Infant deaths were common at the time. Both Peter Williams were grandsons of my 3 x great grandparents William Taylor CLARK (1795-1869) and Ann CLARK (nee OSBOURN) (c1787-1877).

In total William and Ann had fourteen grandchildren, four of whom died in infancy. The other two children who died were Jeremiah William CLARK who died in 1847 at the age of twenty-two months having suffered from pneumonia for eight days, and William Thomas Taylor CLARK who died in 1856 at the age of four from acute hydrocephalous.

The other ten grandchildren all survived to adulthood. So it transpires that my 3 x great grandfather had fourteen grandchildren, only four of whom had William as one of their names, and those four were the four who died. Odd. How unlikely was this?

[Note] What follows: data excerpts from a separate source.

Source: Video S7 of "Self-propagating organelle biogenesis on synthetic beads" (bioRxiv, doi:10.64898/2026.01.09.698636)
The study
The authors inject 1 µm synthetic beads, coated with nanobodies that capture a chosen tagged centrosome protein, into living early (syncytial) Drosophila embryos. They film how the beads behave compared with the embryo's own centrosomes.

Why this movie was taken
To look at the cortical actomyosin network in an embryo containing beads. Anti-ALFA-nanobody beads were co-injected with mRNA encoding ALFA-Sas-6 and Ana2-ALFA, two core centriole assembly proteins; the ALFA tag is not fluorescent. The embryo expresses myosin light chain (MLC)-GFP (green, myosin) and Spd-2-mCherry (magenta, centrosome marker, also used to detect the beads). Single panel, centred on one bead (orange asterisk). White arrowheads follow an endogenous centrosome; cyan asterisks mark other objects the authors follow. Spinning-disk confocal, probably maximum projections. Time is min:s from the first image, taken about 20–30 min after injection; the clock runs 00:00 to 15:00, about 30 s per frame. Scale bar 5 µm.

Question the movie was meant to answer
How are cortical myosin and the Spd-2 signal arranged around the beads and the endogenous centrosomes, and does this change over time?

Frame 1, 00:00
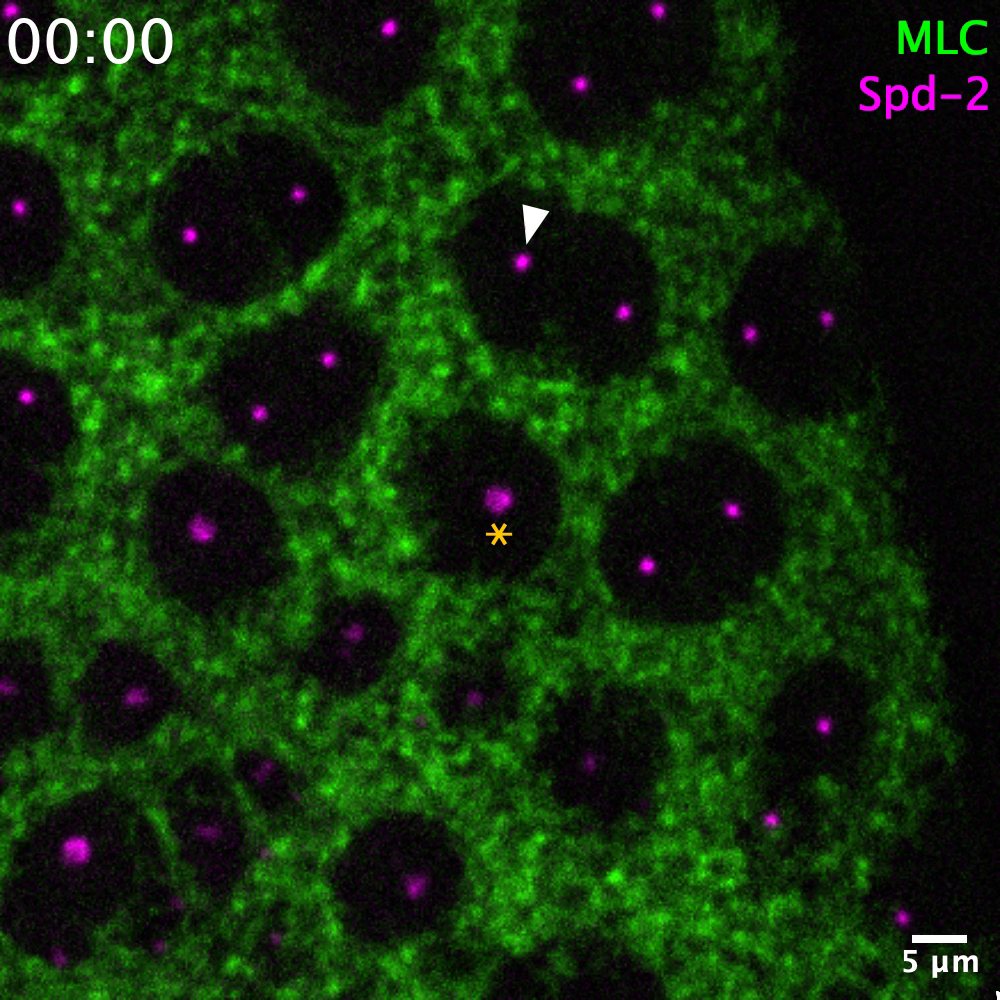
In the syncytial Drosophila embryo, nuclei share one cytoplasm and divide in near-synchrony beneath a common cortex. Each nucleus carries a centrosome pair, in which centrioles organise a pericentriolar scaffold that contains Spd-2 and supports microtubule nucleation. In other work, centrosomes direct the formation of branched-actin caps in the cortex above them, and myosin II is displaced to the cap borders. The experiment asks whether beads that capture Sas-6 and Ana2 can recruit Spd-2 and reorganise the cortex without a normal centrosome.

The endogenous centrosomes have already separated, lying about 10 µm apart as compact Spd-2 foci. Each pair, including the one with the arrowheaded centrosome, shares a broad, sometimes two-lobed myosin-poor domain, while MLC forms a punctate network between domains. Because cortical myosin normally falls during mitosis, this strong network suggests interphase or early prophase, although no nuclear marker confirms it.

The asterisked bead carries a broader Spd-2 signal and sits singly within its own myosin-poor domain, roughly 13 µm wide. Other single, bead-like objects also occupy clearings, and several of the dimmer ones have smaller clearings. The beads therefore appear able to pattern cortical myosin locally, probably through the centrosomal material they gather. One frame cannot show whether they create these clearings or whether the clearings follow the cell cycle.

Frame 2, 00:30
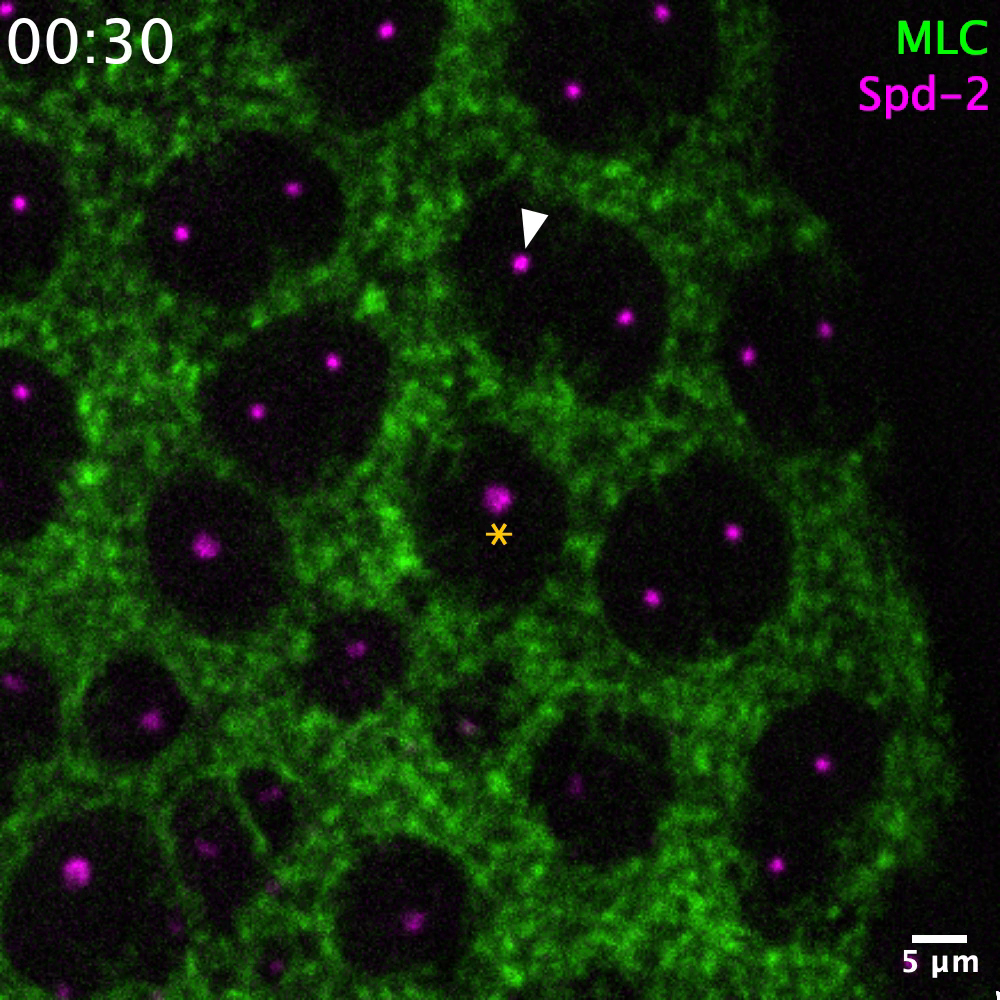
The myosin-poor domains expand modestly across the cortex in these 30 s, around beads as well as centrosome pairs. The asterisked bead's clearing lengthens by about 1–2 µm and a dimmer bead's ragged clearing becomes rounder, while near the embryo edge one centrosome pair comes to share a more continuous clearing. Centrosomes within pairs also move slightly further apart, mostly by less than 1 µm. Probably both structures help actin caps to grow and displace myosin towards their borders, as described for normal centrosomes, but actin is not labelled here.

The cortex is also moving. Relative to the centred bead, neighbours on the side with many dim beads shift away together by up to about 4 µm, whereas the arrowheaded centrosome barely moves. This uneven flow or stretching could account for part of the domain growth and centrosome separation. MLC remains a dense network between domains, but the network itself dims by roughly a tenth while endogenous Spd-2 foci keep their brightness, so myosin may already be leaving the cortex slowly. The bead's Spd-2 signal remains a single focus.

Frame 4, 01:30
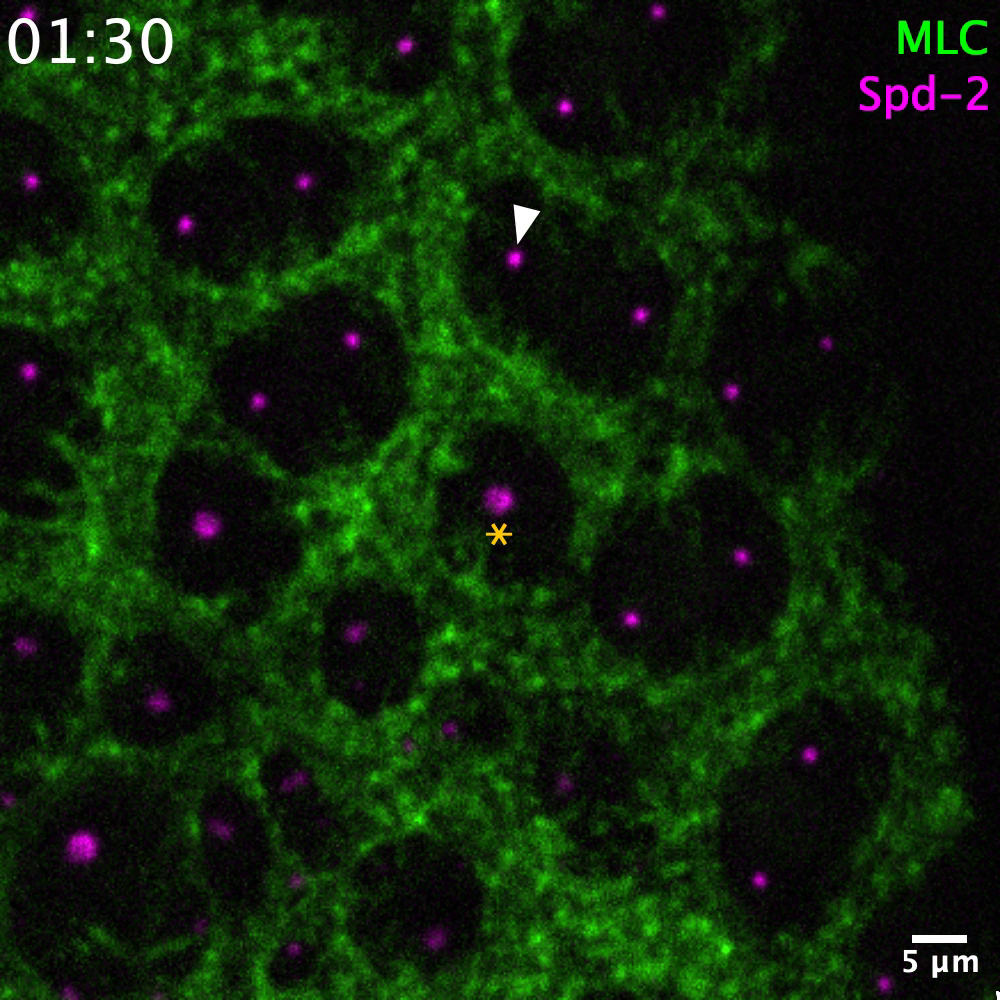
The centrosome pairs are now separating clearly. Most move about 1.5–2 µm further apart in this minute: the arrowheaded pair goes from about 10.5 to 12.5 µm, and only the pair furthest from the embryo edge barely changes. Because pairs oriented in different directions all lengthen, cortical drift alone is an unlikely cause. Microtubule motors and cortical actomyosin, known to separate centrosomes before spindle assembly, are probably at work. Each bead's Spd-2 signal remains a single focus, with no partner to separate from.

MLC between domains is shifting from a mostly punctate mesh to straighter strands along domain borders, probably as neighbouring caps crowd the network. Clearings around two dim beads beside the asterisked one enlarge, but MLC puncta invade another dim bead's clearing, and strands enter a few others. The asterisked bead's domain becomes slightly more compact, so its earlier lengthening was not sustained growth. Bead-associated clearings therefore persist, but their borders are continually remodelled.

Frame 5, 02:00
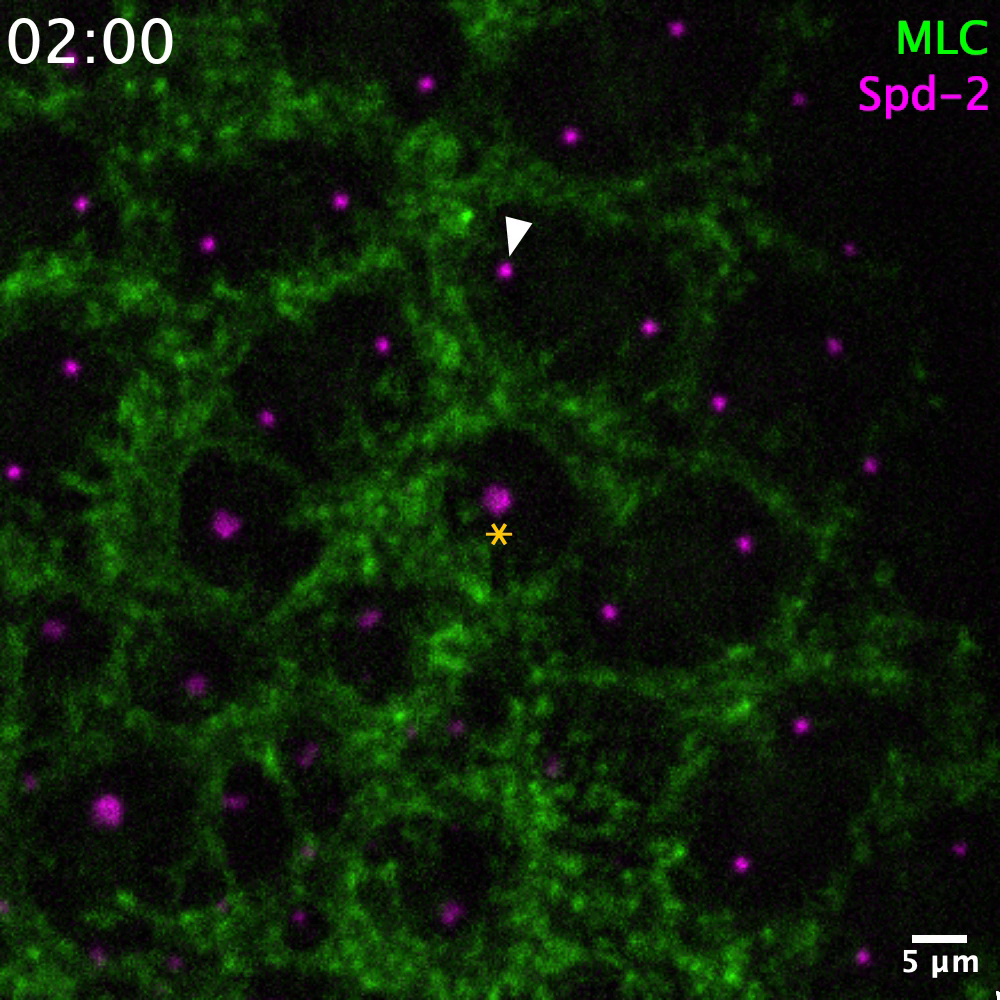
The embryo is probably moving into mitosis, as cortical myosin falls and centrosome pairs separate faster. Six pairs lengthen by about 1–2 µm in 30 s (the arrowheaded pair from 12.5 to about 14 µm), roughly double the average rate of the preceding minute. They do so while most surrounding beads and centrosome pairs shift up to 4–5 µm toward the asterisked bead, so cortical stretching cannot explain the separation. Motors are probably pushing the poles apart, but with neither nuclei nor microtubules labelled, this could be late spacing before spindle assembly or the first lengthening of spindles.

MLC dims over much of the cortex, and the straighter border strands seen at 01:30 break into patches. Centrosome-pair domains lose sharp edges, and an MLC patch appears inside one. Cdk1 is known to inhibit Rho-driven myosin contractility in starfish oocytes (PMC5636809), and the same brake could cause this loss; dim Spd-2 foci newly visible near the embryo edge suggest that a focal shift might contribute.

The asterisked bead and its bright neighbour keep clear domains and single Spd-2 foci. MLC fades less among the dim beads, but encroaches on some of their clearings.

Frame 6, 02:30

Well that depends critically on the question you’re actually asking … but if we take it as a given that William Taylor CLARK did have fourteen grandchildren and that exactly four of them were going to die, then the chances it would be a given four are 4/14 x 3/13 x 2/12 x 1/11 = 0.1% or one in a thousand.

But then again the likelihood of last week’s lottery numbers coming up were 6/49 x 5/48 x 4/47 x 3/46 x 2/45 x 1/44 = around one in fourteen million … but they still came up!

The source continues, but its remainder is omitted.